#### RECORD EXCERPTS ####

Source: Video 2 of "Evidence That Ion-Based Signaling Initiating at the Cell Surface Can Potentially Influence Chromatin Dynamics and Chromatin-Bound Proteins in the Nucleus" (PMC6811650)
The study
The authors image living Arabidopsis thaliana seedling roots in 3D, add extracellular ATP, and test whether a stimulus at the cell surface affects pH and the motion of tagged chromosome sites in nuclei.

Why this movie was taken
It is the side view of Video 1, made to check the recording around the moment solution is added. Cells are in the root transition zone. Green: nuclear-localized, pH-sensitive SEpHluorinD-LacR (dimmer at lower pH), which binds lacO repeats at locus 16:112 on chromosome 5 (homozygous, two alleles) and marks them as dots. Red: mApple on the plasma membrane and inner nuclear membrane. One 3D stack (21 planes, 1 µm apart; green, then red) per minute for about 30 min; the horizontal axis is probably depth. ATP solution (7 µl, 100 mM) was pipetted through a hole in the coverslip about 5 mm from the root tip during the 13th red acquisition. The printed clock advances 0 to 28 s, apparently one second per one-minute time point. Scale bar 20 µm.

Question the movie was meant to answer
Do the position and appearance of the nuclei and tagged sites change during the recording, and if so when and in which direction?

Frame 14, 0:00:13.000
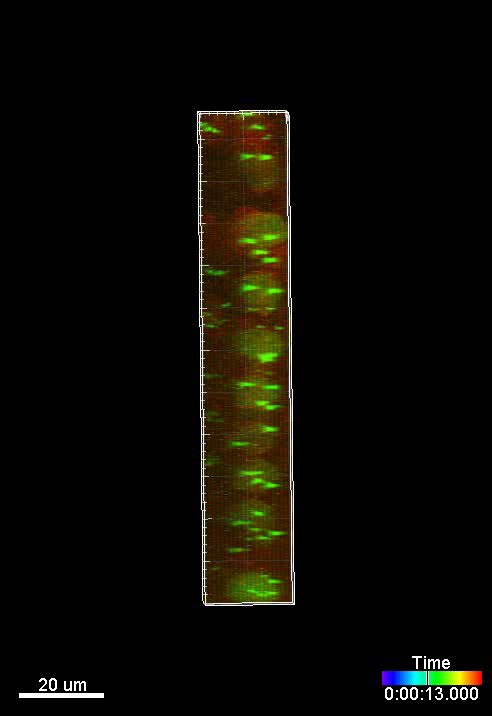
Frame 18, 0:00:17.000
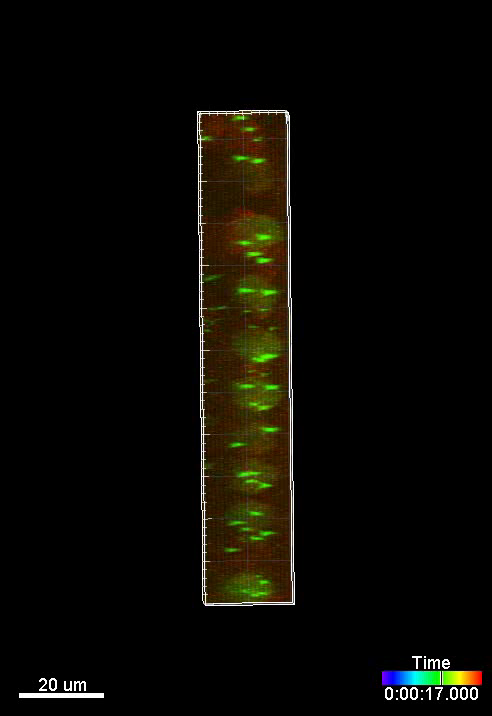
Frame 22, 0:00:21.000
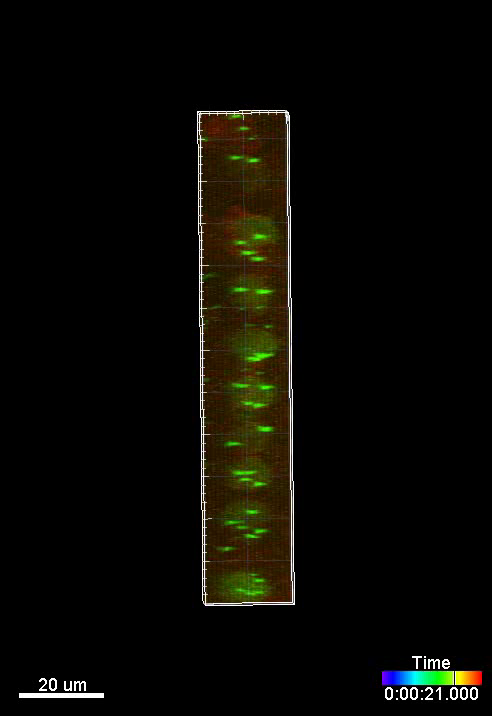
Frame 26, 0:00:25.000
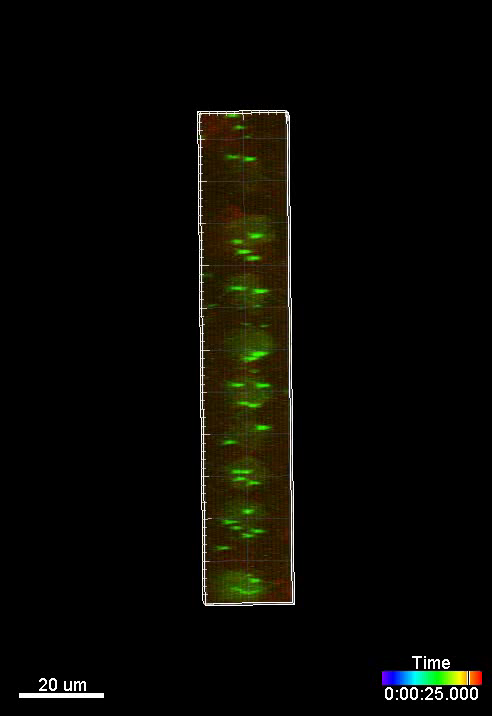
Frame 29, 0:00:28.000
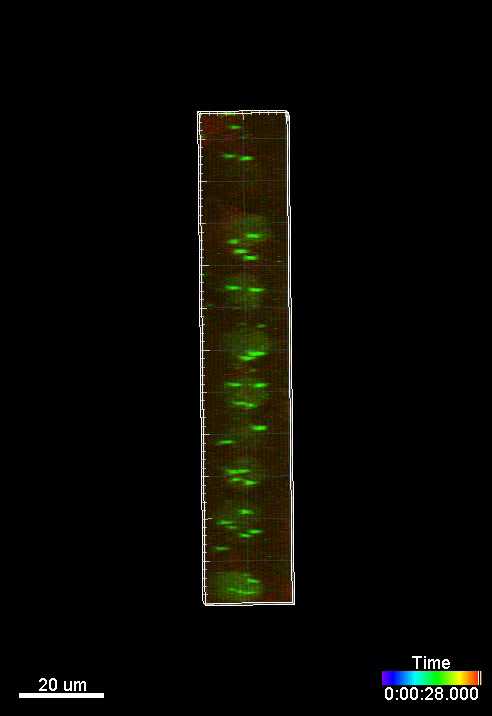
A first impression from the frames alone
Lasting, nearly simultaneous step-down of the nuclear SEpHluorinD haze, one stack after the displacement. Frames: nuclei keep their haze in the first stack after the jump (frame 14), then every one dims by about a fifth in frame 15 and mostly stays dim, while mApple falls only about 8%. All nuclei dim within one sampling interval, with no visible wave along the file. Knowledge: SEpHluorin dims as pH falls, and other work reports transient, pH-attributed dimming at root membranes after ATP, so a step lasting to the end would be different. Inference: a sustained fall in nuclear pH fits, but a mechanical response to the push, lower excitation or altered optics also fit. Free diffusion over 5 mm is too slow, so ATP itself as the trigger needs bulk flow or a relayed signal.

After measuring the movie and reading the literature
Nuclear pH-sensor glow drops after ATP, partly recovers
Within about two minutes of adding ATP solution to one root, the pH-sensitive green glow fell by about a fifth in all 10 nuclei measured and then partly came back in some of them, a drop the authors already plotted for the tagged dots in this recording and attributed to acidification.

The first reader saw every nucleus lose about a fifth of its green haze one stack after the root jumped. What could not be tested comes first: there is no mock or pH-insensitive movie here, and Video 1 is the front view of the same recording, so this is one root and the cause rests on published figures.

The drop itself is real. In 10 of 10 measurable nuclei, haze at frame 15 is 0.74-0.86 of frame 14, while all 11 earlier intervals changed by at most 2.3%. In the side view 7 of 8 boxes agree and one does not, probably because of dot masking. Simple optics explain little: mApple around the same nuclei falls only to 0.95-0.98, and the depth jump came one frame earlier with no loss of haze. Some measurements go the other way. mApple over the nuclei falls about 8%, extranuclear green near two nuclei falls 7-8%, and several bright dots barely change. A small optical share is likely.

'Lasting' is only partly right. Three of 8 nuclei, neighbours in mid-file, are back at their own bleaching trend by frame 18; five of 8 remain below it at the end. Much of the late dimming is bleaching.

The source paper already holds the finding. Figure 3D plots the dots of this experiment with the same shape, Data Sheet 8 shows single nuclei, and Data Sheet 3 measures one such fall between frames 14 and 16. Buffer gives no mean step, and pH-insensitive fusions show only small or brief disturbances. Free nucleoplasmic sensor falls and recovers after ATP. An earlier paper by the group reports the same kind of response at membranes.

A fall in nuclear pH is the best explanation of the drop, at about 80%. It is inferred from an intensity-only sensor. Kinetics vary: the repeat in Figure 5C takes about 7 minutes and the inner-membrane sensor about 10, so the one-minute step is not a constant feature.

What is left unreported is the uneven recovery. It correlates with distance from the field centre (Spearman -0.82, 10 nuclei), which argues for caution, although not with local mApple (0.12). It is a lead from one root, not a result.

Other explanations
1. Optical or excitation change from displacement, about 8% as main cause. For: depth jump one frame earlier; mApple over nuclei -8%; extranuclear green -7 to -8% near 2 of 10 nuclei. Against: surrounding mApple falls only 2-5% around 10 of 10 nuclei, no depth or sharpness change. It probably adds a few per cent.
2. Mechanical response to the push, about 5%. For: push and ATP coincide. Against: buffer, added the same way, gives no mean step (Fig. 3E). Not testable in the movies.
3. Bleaching, about 1% for the drop. Against: 11 of 11 earlier intervals change by 2.3% or less, and haze later rises. It explains much of the late dimming.
4. Another ATP effect on the reporter or nucleus (quenching, protein loss), about 5%. For: intensity-only sensor. Against: published pH-insensitive LacR fusions do not step comparably.
5. Display scaling or rendering, about 1%. Against: background barely changes and nuclei diverge within the same frames.

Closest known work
Nearest: PMC6811650 (source; opened). Same recording, reporter and step, with buffer and pH-insensitive controls. Left as new: only that the haze follows the dots, and that 3 adjacent mid-file nuclei of 8 recover.
PMC4603945 (opened in passages): ArcLight and SEpHluorinA227D at plasma and nuclear membranes dim after 2 mM ATP, with a small initial peak and gradual return, attributed to pH; differs in location (membranes) and wide-field imaging.
PMC6943698 and PMC10286661 (not opened; abstracts): ATP-evoked calcium signals and waves in Arabidopsis roots; same stimulus, calcium not nuclear pH.

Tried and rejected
First Video 1 registration failed on a library argument and was replaced by a correlation search. Side-view box N6 is not counted as a drop. A changing dot mask was replaced by one fixed mask; the drop held in 10 of 10 nuclei. Near-saturated dot peaks were not used to size the step. Absolute pH was not computed because the movies are rendered 8-bit projections. Optical explanation of the uneven recovery: no correlation with local mApple, but a strong correlation with distance from field centre, so left open. Repeated or spliced frames: none apparent in frame differences apart from the jump around frames 13-14. Searches found no independent study of nuclear pH in plants after ATP; this is a limited search.

####

=== YOUR TASK ===
Copy out every line of the entries where the string "sites" shows up.

=== ANSWER TO THE EXERCISE ===
The authors image living Arabidopsis thaliana seedling roots in 3D, add extracellular ATP, and test whether a stimulus at the cell surface affects pH and the motion of tagged chromosome sites in nuclei.
Do the position and appearance of the nuclei and tagged sites change during the recording, and if so when and in which direction?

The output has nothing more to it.